Excerpts from a dataset:

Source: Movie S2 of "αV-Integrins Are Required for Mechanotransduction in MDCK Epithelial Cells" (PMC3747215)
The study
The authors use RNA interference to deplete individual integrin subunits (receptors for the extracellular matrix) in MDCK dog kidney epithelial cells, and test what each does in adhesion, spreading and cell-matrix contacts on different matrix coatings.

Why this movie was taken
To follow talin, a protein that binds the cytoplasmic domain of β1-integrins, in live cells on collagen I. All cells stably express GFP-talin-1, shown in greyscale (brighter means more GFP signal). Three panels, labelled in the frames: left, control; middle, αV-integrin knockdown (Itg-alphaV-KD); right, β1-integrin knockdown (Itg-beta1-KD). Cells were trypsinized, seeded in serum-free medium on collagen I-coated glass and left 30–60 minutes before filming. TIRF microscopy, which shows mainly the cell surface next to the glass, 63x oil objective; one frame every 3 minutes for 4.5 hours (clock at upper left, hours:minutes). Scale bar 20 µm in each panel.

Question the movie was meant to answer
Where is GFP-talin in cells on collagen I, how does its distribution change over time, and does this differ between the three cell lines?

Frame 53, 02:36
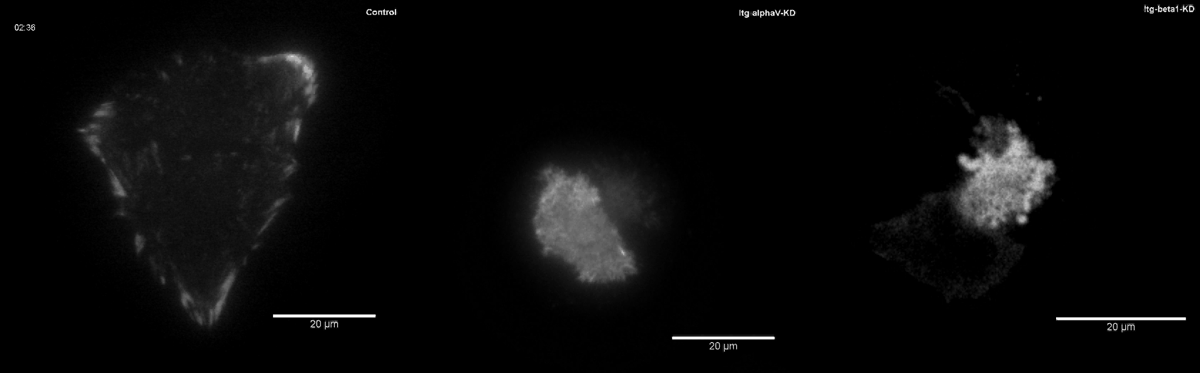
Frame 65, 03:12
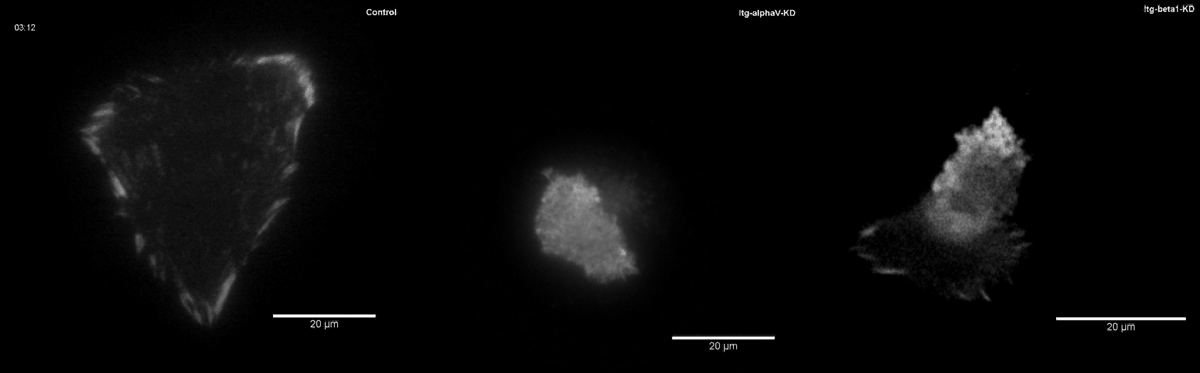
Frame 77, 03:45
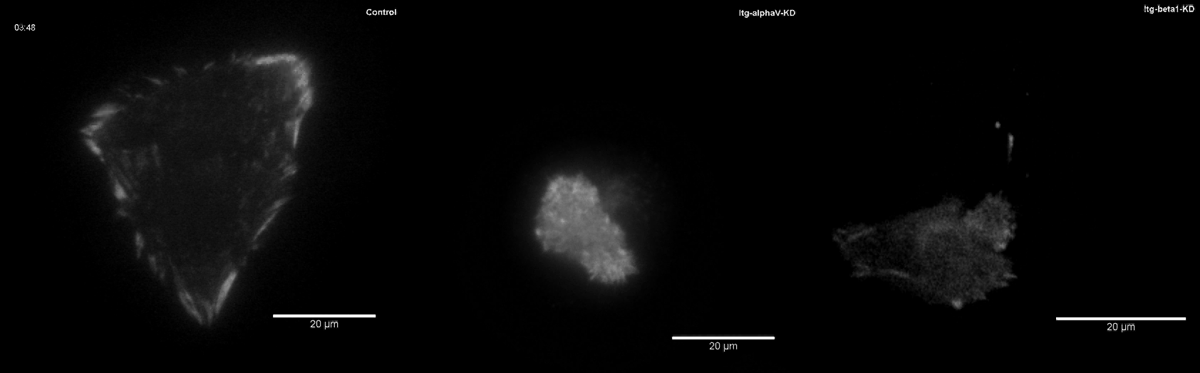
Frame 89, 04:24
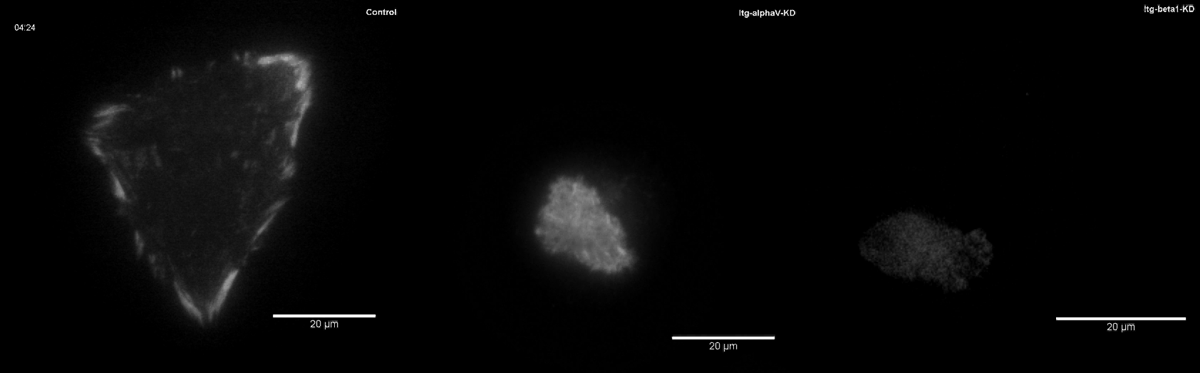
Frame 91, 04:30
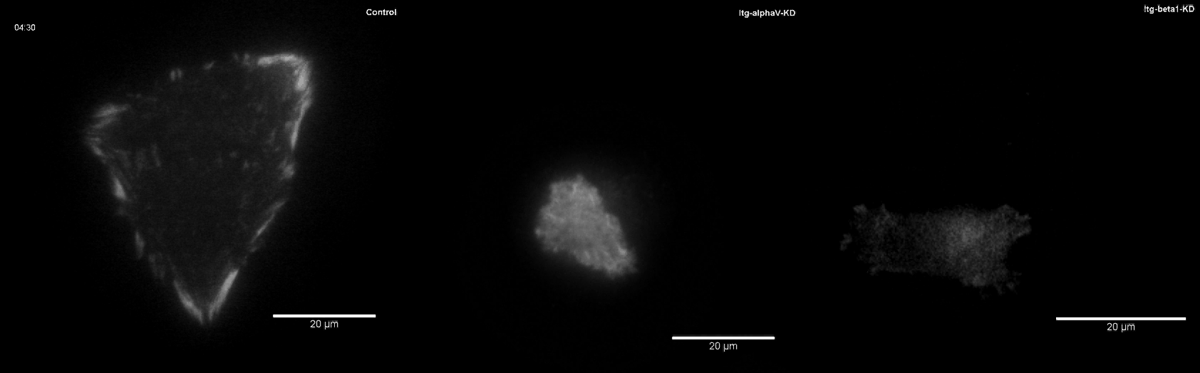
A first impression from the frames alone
A ring and then a bright spot appear in the dim cell after its neighbour vanishes: overriding, or early cell-in-cell entry?. Seen: the brightest cell loses almost all of its footprint around frame 77 and diffuse signal beneath the dim cell rises. A round ring appears there at frame 83 and a compact bright spot with a lobe at frame 85; both are weaker by frames 88–89, and off-centre brightening returns at frame 91. The upper cells had earlier shown rounded, bleb-like bulges (frame 53). Established: in epithelial cells, loss of matrix attachment together with Rho-driven contractility can promote entosis, in which one cell pushes into a cadherin-linked neighbour. Inference: the lifted cell may be lying on the dim cell, pressing its ventral membrane down, or beginning to invade it. Overriding is the simpler reading. The movie cannot show engulfment because TIRF sees only the ventral layer.

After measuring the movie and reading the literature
A detaching cell may ride over its neighbour
In one event, as brightly labelled, poorly attached kidney cells lose their hold on the glass, a blurred ring and then a bright spot are seen over a dim neighbour; this most likely shows a cell body lying on top of the neighbour, but the movie has no depth information to prove it, and nothing shows one cell entering the other.

Depth cannot be tested here: there is one colour, no z-stack and one event. What follows about 'on top' is therefore inference.

Three β1-integrin-depleted cells share the right-hand panel: two bright upper cells and a dim lower one. Near frame 77 most of the bright footprint vanishes; the cluster's signal falls from 738k at frame 75 to 318k at 78, leaving a tail. A ring is clear over the dim cell at frame 83 and a compact spot at frame 85, seven times brighter than the left part of the cell. The spot has nearly gone by 89-90, with weaker brightening at 91. The described images are real.

The order needs correcting. A bright ridge travels from the upper cells onto the dim cell during frames 60-68 and then lies in the same place in 14 of 18 frames from 67 to 84; none of six earlier sampled frames has it there. So the ring precedes the neighbour's disappearance. During frames 60-65 the bright edge is also about twice as wide on the dim-cell side. A thin neck joins the tail to the mass over the dim cell until frame 84; the spot appears as the neck and right lamella are lost and the cell recoils.

Overriding, with out-of-plane light from a cell lying partly on the dim one, is the best reading, at about 60%. Which upper cell is involved cannot be said. Several results count against it. After frame 67 the ridge stays fixed on the dim cell, as its own nucleus would. The ridge is missing in four frames. Ring and spot are absent at 89-90, when a passenger should remain unless it moved or left. Edge width at 50-54 and image texture gave no support.

The chief rival, about 30%, is the dim cell's own nucleus and perinuclear cytoplasm. At least five single β1-deficient cells in one frame of Movie S1 show a dark disc with a bright rim, so a ring needs no second cell. A mixture is possible. The one lone β1-deficient cell in Movie S3 shows no such spot, and the one αV-deficient pair shows haze without a ring.

Entry into the neighbour has no positive sign and is put at 4%: no vacuole or crescent nucleus is seen, and the spot lasts about ten minutes, whereas published stages last hours.

The source plots only adhesion lifetime, number and size from this experiment; Figures 1-5 and the passages read do not report the event. Poor attachment of β1-deficient cells, which it does report, is a sufficient but untested cause. Interest is low.

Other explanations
1. The dim cell's own nucleus and perinuclear cytoplasm, seen as it contracts or thickens: about 30%. For: at least five single β1-KD cells in S1 frame 100 have such a dark disc and rim (spinning disk, vinculin); the ridge stays fixed on the dim cell after 67; the spot coincides with recoil and moves with the dim cell. Against: the ridge is first seen travelling in from the upper cells (60-68); 0 of 6 pre-overlap frames show it; no ring in the most compact footprints, 89-90. A mixture with overriding is possible.
2. Early entosis: about 4%. For: matrix detachment is a known trigger; MDCK cells express E-cadherin (Fig 1E, a check, shown for control and αV-KD, not β1-KD); bleb-like bulges at 53. Against: 0 vacuoles or crescent-shaped host nuclei seen; spot gone within about 10 min; published stages last about 1, 7, 3, 3 and >24 h. The movie ends too early to exclude a beginning.
3. Bright cells lost, late brightening unrelated: about 4%. For: total falls to 168k by frame 90. Against: neck and haze at 77-84.
4. Focus or exposure artefact: about 2%. Tail and lamella are sharp while the ring is diffuse at 81-84. The other panels are separate recordings and cannot rule it out.

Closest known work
Nearest opened: PMC3747215 (source, passages and Figs 1-5): same cells; poor adhesion and motility of β1-KD cells on collagen. Left as new: only this one detachment beside a neighbour, possibly with overriding. PMC5505699 (opened, passages): cell-in-cell formation among adherent epithelial cells after mitotic de-adhesion; shared theme of de-adhesion beside an adherent host, but entry is demonstrated there by confocal imaging and is not here. PMC5624876 (opened, passages): entosis stages in substrate-dependent A431 and MCF7 cells, with vacuole, crescent nucleus and hours-long stages; none visible here. PMC12524069: abstract only. Five searches on overriding, overlap or piling of epithelial cells found no direct match, in titles and abstracts only.

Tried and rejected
Radial profiles about an automatic ring centre: unstable, not used. Texture CV as a depth test: footprint 0.05-0.10, ring and spot 0.05-0.08, uninformative. Edge width: no clear difference at 50-54, only at 60-65. Peak/median contrast: ring not distinctive against the lone S3 cell, spot is. Dim-cell totals before overlap (25-56k) come from partial masks and are not compared. Ridge tracking: supports arrival from the upper cells, but the later fixed position does not discriminate.

Task goal | Pictures should be left out when the records above are restated exactly.

Solution to this problem |
Source: Movie S2 of "αV-Integrins Are Required for Mechanotransduction in MDCK Epithelial Cells" (PMC3747215)
The study
The authors use RNA interference to deplete individual integrin subunits (receptors for the extracellular matrix) in MDCK dog kidney epithelial cells, and test what each does in adhesion, spreading and cell-matrix contacts on different matrix coatings.

Why this movie was taken
To follow talin, a protein that binds the cytoplasmic domain of β1-integrins, in live cells on collagen I. All cells stably express GFP-talin-1, shown in greyscale (brighter means more GFP signal). Three panels, labelled in the frames: left, control; middle, αV-integrin knockdown (Itg-alphaV-KD); right, β1-integrin knockdown (Itg-beta1-KD). Cells were trypsinized, seeded in serum-free medium on collagen I-coated glass and left 30–60 minutes before filming. TIRF microscopy, which shows mainly the cell surface next to the glass, 63x oil objective; one frame every 3 minutes for 4.5 hours (clock at upper left, hours:minutes). Scale bar 20 µm in each panel.

Question the movie was meant to answer
Where is GFP-talin in cells on collagen I, how does its distribution change over time, and does this differ between the three cell lines?

Frame 53, 02:36
Frame 65, 03:12
Frame 77, 03:45
Frame 89, 04:24
Frame 91, 04:30
A first impression from the frames alone
A ring and then a bright spot appear in the dim cell after its neighbour vanishes: overriding, or early cell-in-cell entry?. Seen: the brightest cell loses almost all of its footprint around frame 77 and diffuse signal beneath the dim cell rises. A round ring appears there at frame 83 and a compact bright spot with a lobe at frame 85; both are weaker by frames 88–89, and off-centre brightening returns at frame 91. The upper cells had earlier shown rounded, bleb-like bulges (frame 53). Established: in epithelial cells, loss of matrix attachment together with Rho-driven contractility can promote entosis, in which one cell pushes into a cadherin-linked neighbour. Inference: the lifted cell may be lying on the dim cell, pressing its ventral membrane down, or beginning to invade it. Overriding is the simpler reading. The movie cannot show engulfment because TIRF sees only the ventral layer.

After measuring the movie and reading the literature
A detaching cell may ride over its neighbour
In one event, as brightly labelled, poorly attached kidney cells lose their hold on the glass, a blurred ring and then a bright spot are seen over a dim neighbour; this most likely shows a cell body lying on top of the neighbour, but the movie has no depth information to prove it, and nothing shows one cell entering the other.

Depth cannot be tested here: there is one colour, no z-stack and one event. What follows about 'on top' is therefore inference.

Three β1-integrin-depleted cells share the right-hand panel: two bright upper cells and a dim lower one. Near frame 77 most of the bright footprint vanishes; the cluster's signal falls from 738k at frame 75 to 318k at 78, leaving a tail. A ring is clear over the dim cell at frame 83 and a compact spot at frame 85, seven times brighter than the left part of the cell. The spot has nearly gone by 89-90, with weaker brightening at 91. The described images are real.

The order needs correcting. A bright ridge travels from the upper cells onto the dim cell during frames 60-68 and then lies in the same place in 14 of 18 frames from 67 to 84; none of six earlier sampled frames has it there. So the ring precedes the neighbour's disappearance. During frames 60-65 the bright edge is also about twice as wide on the dim-cell side. A thin neck joins the tail to the mass over the dim cell until frame 84; the spot appears as the neck and right lamella are lost and the cell recoils.

Overriding, with out-of-plane light from a cell lying partly on the dim one, is the best reading, at about 60%. Which upper cell is involved cannot be said. Several results count against it. After frame 67 the ridge stays fixed on the dim cell, as its own nucleus would. The ridge is missing in four frames. Ring and spot are absent at 89-90, when a passenger should remain unless it moved or left. Edge width at 50-54 and image texture gave no support.

The chief rival, about 30%, is the dim cell's own nucleus and perinuclear cytoplasm. At least five single β1-deficient cells in one frame of Movie S1 show a dark disc with a bright rim, so a ring needs no second cell. A mixture is possible. The one lone β1-deficient cell in Movie S3 shows no such spot, and the one αV-deficient pair shows haze without a ring.

Entry into the neighbour has no positive sign and is put at 4%: no vacuole or crescent nucleus is seen, and the spot lasts about ten minutes, whereas published stages last hours.

The source plots only adhesion lifetime, number and size from this experiment; Figures 1-5 and the passages read do not report the event. Poor attachment of β1-deficient cells, which it does report, is a sufficient but untested cause. Interest is low.

Other explanations
1. The dim cell's own nucleus and perinuclear cytoplasm, seen as it contracts or thickens: about 30%. For: at least five single β1-KD cells in S1 frame 100 have such a dark disc and rim (spinning disk, vinculin); the ridge stays fixed on the dim cell after 67; the spot coincides with recoil and moves with the dim cell. Against: the ridge is first seen travelling in from the upper cells (60-68); 0 of 6 pre-overlap frames show it; no ring in the most compact footprints, 89-90. A mixture with overriding is possible.
2. Early entosis: about 4%. For: matrix detachment is a known trigger; MDCK cells express E-cadherin (Fig 1E, a check, shown for control and αV-KD, not β1-KD); bleb-like bulges at 53. Against: 0 vacuoles or crescent-shaped host nuclei seen; spot gone within about 10 min; published stages last about 1, 7, 3, 3 and >24 h. The movie ends too early to exclude a beginning.
3. Bright cells lost, late brightening unrelated: about 4%. For: total falls to 168k by frame 90. Against: neck and haze at 77-84.
4. Focus or exposure artefact: about 2%. Tail and lamella are sharp while the ring is diffuse at 81-84. The other panels are separate recordings and cannot rule it out.

Closest known work
Nearest opened: PMC3747215 (source, passages and Figs 1-5): same cells; poor adhesion and motility of β1-KD cells on collagen. Left as new: only this one detachment beside a neighbour, possibly with overriding. PMC5505699 (opened, passages): cell-in-cell formation among adherent epithelial cells after mitotic de-adhesion; shared theme of de-adhesion beside an adherent host, but entry is demonstrated there by confocal imaging and is not here. PMC5624876 (opened, passages): entosis stages in substrate-dependent A431 and MCF7 cells, with vacuole, crescent nucleus and hours-long stages; none visible here. PMC12524069: abstract only. Five searches on overriding, overlap or piling of epithelial cells found no direct match, in titles and abstracts only.

Tried and rejected
Radial profiles about an automatic ring centre: unstable, not used. Texture CV as a depth test: footprint 0.05-0.10, ring and spot 0.05-0.08, uninformative. Edge width: no clear difference at 50-54, only at 60-65. Peak/median contrast: ring not distinctive against the lone S3 cell, spot is. Dim-cell totals before overlap (25-56k) come from partial masks and are not compared. Ridge tracking: supports arrival from the upper cells, but the later fixed position does not discriminate.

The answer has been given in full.